WHAT YOU NEED TO DO >>
For each line below that includes the string "signal", show the whole line.

Start of RECORDS TO USE

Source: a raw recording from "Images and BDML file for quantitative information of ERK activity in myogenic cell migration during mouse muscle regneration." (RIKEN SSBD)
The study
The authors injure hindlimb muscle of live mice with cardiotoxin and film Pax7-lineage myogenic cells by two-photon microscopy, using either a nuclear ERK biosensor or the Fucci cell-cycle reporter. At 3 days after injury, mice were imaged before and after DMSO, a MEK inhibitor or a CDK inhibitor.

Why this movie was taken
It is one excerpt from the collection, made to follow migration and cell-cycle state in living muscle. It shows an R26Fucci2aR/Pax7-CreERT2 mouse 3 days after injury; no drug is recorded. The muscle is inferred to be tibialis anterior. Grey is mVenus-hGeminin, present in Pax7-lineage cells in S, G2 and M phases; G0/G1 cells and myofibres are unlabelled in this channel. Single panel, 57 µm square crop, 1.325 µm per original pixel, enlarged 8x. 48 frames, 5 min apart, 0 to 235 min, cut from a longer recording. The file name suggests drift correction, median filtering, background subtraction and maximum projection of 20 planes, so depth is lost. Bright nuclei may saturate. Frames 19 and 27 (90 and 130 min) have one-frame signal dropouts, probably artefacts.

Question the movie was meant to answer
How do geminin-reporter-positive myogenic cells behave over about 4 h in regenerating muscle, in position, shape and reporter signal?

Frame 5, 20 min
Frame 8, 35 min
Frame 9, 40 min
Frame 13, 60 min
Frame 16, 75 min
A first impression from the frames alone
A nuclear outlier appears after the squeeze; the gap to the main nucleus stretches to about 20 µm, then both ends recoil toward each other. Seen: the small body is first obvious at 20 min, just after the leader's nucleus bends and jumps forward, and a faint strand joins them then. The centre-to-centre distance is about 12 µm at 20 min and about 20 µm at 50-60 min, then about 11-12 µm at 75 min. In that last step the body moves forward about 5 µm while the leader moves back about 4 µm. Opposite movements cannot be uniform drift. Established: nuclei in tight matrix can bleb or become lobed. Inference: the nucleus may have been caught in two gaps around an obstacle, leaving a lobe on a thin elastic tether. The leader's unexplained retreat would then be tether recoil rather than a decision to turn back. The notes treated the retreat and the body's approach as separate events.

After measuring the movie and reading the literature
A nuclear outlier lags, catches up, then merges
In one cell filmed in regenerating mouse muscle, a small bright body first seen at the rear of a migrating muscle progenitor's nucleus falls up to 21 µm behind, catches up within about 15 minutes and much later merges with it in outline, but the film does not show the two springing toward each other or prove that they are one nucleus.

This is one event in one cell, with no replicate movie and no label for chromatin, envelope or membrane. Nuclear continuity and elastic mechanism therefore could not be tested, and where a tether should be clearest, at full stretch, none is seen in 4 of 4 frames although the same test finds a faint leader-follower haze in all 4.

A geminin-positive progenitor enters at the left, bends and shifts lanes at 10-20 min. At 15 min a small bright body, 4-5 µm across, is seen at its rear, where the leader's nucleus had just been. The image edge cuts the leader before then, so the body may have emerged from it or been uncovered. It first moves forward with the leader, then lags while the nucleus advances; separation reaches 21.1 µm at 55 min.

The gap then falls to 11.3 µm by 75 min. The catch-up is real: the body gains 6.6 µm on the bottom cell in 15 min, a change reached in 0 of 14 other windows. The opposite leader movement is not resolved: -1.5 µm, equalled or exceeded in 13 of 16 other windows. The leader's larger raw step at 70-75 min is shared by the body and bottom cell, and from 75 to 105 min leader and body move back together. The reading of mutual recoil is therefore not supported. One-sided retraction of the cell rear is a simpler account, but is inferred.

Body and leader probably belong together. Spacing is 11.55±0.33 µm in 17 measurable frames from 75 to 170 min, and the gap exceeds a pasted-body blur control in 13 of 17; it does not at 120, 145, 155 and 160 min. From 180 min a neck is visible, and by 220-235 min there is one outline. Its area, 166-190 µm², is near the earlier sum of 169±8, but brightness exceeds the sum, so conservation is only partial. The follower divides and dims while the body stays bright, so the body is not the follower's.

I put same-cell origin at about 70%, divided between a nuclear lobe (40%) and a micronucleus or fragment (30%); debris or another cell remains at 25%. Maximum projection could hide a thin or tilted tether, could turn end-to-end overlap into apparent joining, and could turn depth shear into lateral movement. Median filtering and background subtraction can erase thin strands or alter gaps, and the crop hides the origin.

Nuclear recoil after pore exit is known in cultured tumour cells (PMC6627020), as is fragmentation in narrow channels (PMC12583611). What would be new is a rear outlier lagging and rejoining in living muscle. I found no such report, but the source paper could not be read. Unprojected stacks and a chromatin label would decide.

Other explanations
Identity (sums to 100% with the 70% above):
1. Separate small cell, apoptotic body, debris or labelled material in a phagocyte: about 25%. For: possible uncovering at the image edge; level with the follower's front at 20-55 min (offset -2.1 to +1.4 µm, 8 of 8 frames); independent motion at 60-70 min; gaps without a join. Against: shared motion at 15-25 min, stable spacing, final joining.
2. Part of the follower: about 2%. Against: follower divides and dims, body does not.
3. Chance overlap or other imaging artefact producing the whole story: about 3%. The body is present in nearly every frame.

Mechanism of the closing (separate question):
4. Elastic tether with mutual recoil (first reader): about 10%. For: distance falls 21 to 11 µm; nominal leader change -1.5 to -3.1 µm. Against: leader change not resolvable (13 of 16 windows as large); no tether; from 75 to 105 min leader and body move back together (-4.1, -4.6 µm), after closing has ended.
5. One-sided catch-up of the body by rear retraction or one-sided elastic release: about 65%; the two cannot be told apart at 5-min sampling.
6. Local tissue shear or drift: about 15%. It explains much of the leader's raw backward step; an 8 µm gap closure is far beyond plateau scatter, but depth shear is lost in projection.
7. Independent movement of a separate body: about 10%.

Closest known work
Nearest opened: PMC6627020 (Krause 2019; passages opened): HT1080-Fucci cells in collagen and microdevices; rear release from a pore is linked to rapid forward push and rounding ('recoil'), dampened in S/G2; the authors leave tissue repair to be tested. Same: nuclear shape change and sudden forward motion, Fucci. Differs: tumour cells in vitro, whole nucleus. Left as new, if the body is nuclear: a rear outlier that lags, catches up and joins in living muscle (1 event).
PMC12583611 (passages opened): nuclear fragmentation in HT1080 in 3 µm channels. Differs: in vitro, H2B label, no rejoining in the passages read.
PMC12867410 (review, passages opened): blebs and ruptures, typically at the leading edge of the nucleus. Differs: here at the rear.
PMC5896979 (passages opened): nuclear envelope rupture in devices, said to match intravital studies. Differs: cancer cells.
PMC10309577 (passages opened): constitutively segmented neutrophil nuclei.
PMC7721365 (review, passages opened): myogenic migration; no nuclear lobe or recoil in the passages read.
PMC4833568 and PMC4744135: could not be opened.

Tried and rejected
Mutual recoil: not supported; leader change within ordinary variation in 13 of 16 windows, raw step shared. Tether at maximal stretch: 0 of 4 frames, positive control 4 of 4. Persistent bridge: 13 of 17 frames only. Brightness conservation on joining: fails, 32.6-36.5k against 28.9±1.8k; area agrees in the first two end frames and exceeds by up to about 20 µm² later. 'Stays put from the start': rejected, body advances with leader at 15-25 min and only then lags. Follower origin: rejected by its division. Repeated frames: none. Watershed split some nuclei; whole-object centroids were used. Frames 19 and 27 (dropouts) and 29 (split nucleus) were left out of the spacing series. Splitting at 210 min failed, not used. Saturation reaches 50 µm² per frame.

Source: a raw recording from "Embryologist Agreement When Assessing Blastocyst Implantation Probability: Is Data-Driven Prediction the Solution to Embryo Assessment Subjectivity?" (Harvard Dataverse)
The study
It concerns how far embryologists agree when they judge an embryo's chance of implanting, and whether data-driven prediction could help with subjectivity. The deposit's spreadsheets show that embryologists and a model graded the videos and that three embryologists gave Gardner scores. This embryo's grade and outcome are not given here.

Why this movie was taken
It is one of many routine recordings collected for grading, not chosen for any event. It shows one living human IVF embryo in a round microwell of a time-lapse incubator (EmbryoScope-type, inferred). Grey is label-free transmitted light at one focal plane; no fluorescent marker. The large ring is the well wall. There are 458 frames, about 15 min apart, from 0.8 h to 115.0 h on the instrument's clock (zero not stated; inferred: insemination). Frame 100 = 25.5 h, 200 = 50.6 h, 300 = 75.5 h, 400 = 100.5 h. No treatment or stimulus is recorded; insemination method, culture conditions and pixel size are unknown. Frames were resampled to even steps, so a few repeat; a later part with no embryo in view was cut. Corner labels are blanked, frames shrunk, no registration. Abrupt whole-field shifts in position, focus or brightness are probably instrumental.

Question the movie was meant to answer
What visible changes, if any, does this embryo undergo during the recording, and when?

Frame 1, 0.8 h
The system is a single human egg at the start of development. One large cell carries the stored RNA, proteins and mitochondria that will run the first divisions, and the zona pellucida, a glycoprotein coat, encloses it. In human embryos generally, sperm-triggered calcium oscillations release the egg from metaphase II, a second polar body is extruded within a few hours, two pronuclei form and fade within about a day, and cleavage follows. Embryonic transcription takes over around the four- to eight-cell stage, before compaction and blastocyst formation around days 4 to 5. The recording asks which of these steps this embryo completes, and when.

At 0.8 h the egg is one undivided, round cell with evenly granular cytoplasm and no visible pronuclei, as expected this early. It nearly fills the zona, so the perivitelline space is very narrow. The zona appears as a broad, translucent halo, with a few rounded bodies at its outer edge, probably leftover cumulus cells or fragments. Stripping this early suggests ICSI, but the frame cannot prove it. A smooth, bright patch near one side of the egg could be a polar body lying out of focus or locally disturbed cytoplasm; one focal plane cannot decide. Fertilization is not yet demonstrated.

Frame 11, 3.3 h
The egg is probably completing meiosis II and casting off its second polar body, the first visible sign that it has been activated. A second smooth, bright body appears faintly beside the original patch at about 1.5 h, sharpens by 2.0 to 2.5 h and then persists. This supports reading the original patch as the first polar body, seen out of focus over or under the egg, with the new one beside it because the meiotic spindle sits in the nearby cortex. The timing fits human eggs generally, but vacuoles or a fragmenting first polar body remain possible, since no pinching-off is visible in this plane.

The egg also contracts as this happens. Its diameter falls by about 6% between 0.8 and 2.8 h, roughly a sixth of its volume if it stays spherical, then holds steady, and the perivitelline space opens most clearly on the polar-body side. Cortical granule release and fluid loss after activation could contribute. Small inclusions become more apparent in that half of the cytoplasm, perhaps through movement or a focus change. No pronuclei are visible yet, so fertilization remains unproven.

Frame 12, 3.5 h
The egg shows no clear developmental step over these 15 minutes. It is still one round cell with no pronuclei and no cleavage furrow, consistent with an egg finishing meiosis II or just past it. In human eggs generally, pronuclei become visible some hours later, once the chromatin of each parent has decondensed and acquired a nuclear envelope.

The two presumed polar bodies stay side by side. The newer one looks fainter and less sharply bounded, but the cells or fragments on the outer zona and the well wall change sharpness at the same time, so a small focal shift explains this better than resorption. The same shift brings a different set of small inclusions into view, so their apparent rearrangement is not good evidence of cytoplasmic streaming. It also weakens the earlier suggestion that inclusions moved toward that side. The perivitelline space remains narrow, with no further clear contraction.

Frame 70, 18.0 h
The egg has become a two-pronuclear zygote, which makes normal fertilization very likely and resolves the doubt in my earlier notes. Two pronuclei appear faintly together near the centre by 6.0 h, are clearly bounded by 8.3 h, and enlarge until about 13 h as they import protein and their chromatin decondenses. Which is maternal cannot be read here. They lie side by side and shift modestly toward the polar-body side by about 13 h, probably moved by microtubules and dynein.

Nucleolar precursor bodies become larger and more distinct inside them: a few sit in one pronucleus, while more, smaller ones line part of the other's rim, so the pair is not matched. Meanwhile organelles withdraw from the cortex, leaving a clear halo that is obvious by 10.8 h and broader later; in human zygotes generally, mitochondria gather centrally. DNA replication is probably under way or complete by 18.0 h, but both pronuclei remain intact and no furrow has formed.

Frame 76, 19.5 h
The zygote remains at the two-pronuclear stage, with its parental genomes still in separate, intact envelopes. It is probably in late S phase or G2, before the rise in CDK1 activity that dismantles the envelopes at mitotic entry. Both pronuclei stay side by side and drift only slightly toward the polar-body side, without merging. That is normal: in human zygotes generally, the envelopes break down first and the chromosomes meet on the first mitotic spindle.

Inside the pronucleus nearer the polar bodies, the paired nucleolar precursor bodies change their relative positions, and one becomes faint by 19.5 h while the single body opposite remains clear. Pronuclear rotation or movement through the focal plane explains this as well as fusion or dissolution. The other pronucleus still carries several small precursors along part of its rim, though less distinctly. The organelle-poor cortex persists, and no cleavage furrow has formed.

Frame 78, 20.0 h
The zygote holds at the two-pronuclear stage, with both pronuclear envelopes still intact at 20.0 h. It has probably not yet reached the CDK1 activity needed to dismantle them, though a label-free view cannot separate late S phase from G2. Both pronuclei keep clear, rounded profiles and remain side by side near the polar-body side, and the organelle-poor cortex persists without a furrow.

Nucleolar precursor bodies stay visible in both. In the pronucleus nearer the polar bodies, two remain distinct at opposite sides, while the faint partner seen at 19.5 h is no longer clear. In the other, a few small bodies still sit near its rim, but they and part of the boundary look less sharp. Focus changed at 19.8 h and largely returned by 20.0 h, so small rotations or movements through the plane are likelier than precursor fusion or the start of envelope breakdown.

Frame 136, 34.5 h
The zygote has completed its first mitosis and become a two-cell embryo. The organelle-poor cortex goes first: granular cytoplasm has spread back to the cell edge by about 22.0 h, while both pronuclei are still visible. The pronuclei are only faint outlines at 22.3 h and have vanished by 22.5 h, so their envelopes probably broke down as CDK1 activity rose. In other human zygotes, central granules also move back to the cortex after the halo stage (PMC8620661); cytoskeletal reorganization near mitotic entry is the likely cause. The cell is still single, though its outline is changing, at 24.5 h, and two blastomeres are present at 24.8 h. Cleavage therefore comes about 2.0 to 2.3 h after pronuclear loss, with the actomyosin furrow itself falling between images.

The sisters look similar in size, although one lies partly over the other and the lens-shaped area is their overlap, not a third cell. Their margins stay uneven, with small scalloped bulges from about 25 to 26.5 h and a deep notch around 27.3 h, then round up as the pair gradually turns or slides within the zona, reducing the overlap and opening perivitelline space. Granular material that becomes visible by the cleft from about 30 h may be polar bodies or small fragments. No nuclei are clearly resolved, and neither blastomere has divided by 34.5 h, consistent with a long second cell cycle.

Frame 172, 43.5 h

End of RECORDS TO USE

EXPECTED OUTPUT >>
It is one excerpt from the collection, made to follow migration and cell-cycle state in living muscle. It shows an R26Fucci2aR/Pax7-CreERT2 mouse 3 days after injury; no drug is recorded. The muscle is inferred to be tibialis anterior. Grey is mVenus-hGeminin, present in Pax7-lineage cells in S, G2 and M phases; G0/G1 cells and myofibres are unlabelled in this channel. Single panel, 57 µm square crop, 1.325 µm per original pixel, enlarged 8x. 48 frames, 5 min apart, 0 to 235 min, cut from a longer recording. The file name suggests drift correction, median filtering, background subtraction and maximum projection of 20 planes, so depth is lost. Bright nuclei may saturate. Frames 19 and 27 (90 and 130 min) have one-frame signal dropouts, probably artefacts.
How do geminin-reporter-positive myogenic cells behave over about 4 h in regenerating muscle, in position, shape and reporter signal?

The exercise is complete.